### Task directions
Reproduce every record below exactly as written, leaving out any pictures.

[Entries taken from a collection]

Segment Open

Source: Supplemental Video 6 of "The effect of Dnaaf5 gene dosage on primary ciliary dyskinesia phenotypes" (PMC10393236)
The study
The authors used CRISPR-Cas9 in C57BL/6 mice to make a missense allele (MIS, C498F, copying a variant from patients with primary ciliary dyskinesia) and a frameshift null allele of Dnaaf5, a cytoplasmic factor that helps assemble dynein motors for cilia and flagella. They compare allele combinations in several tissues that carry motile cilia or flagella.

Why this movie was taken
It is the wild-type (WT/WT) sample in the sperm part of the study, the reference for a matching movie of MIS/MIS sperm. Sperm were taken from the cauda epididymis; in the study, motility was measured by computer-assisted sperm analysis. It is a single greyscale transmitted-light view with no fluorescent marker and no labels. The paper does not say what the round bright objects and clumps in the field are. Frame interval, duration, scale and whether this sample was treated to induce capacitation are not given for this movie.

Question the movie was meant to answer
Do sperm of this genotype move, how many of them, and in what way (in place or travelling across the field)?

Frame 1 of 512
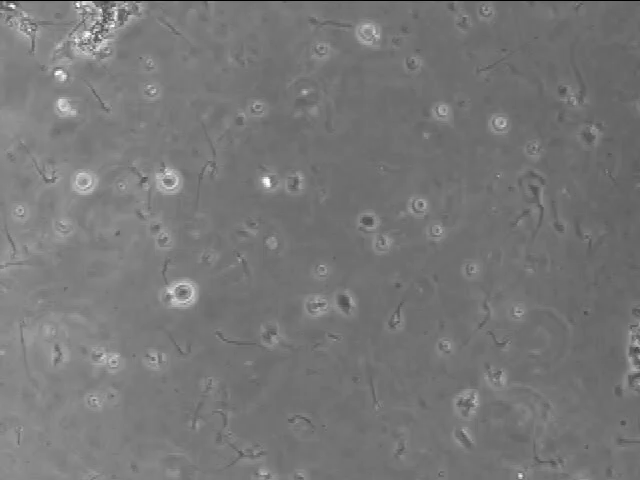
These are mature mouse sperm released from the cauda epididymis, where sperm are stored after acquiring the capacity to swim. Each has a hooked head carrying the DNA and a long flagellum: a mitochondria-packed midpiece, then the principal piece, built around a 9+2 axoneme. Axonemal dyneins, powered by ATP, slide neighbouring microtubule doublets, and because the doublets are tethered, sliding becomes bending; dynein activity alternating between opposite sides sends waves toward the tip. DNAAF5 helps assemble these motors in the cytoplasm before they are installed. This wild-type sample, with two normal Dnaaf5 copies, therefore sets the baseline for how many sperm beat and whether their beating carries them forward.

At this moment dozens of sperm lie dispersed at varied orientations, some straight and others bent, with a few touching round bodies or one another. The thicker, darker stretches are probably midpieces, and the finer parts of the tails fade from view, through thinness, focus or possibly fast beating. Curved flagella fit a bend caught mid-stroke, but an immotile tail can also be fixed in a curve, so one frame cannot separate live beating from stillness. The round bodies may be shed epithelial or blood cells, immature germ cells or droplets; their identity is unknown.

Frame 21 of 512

Segment Closed

### Your response
Source: Supplemental Video 6 of "The effect of Dnaaf5 gene dosage on primary ciliary dyskinesia phenotypes" (PMC10393236)
The study
The authors used CRISPR-Cas9 in C57BL/6 mice to make a missense allele (MIS, C498F, copying a variant from patients with primary ciliary dyskinesia) and a frameshift null allele of Dnaaf5, a cytoplasmic factor that helps assemble dynein motors for cilia and flagella. They compare allele combinations in several tissues that carry motile cilia or flagella.

Why this movie was taken
It is the wild-type (WT/WT) sample in the sperm part of the study, the reference for a matching movie of MIS/MIS sperm. Sperm were taken from the cauda epididymis; in the study, motility was measured by computer-assisted sperm analysis. It is a single greyscale transmitted-light view with no fluorescent marker and no labels. The paper does not say what the round bright objects and clumps in the field are. Frame interval, duration, scale and whether this sample was treated to induce capacitation are not given for this movie.

Question the movie was meant to answer
Do sperm of this genotype move, how many of them, and in what way (in place or travelling across the field)?

Frame 1 of 512
These are mature mouse sperm released from the cauda epididymis, where sperm are stored after acquiring the capacity to swim. Each has a hooked head carrying the DNA and a long flagellum: a mitochondria-packed midpiece, then the principal piece, built around a 9+2 axoneme. Axonemal dyneins, powered by ATP, slide neighbouring microtubule doublets, and because the doublets are tethered, sliding becomes bending; dynein activity alternating between opposite sides sends waves toward the tip. DNAAF5 helps assemble these motors in the cytoplasm before they are installed. This wild-type sample, with two normal Dnaaf5 copies, therefore sets the baseline for how many sperm beat and whether their beating carries them forward.

At this moment dozens of sperm lie dispersed at varied orientations, some straight and others bent, with a few touching round bodies or one another. The thicker, darker stretches are probably midpieces, and the finer parts of the tails fade from view, through thinness, focus or possibly fast beating. Curved flagella fit a bend caught mid-stroke, but an immotile tail can also be fixed in a curve, so one frame cannot separate live beating from stillness. The round bodies may be shed epithelial or blood cells, immature germ cells or droplets; their identity is unknown.

Frame 21 of 512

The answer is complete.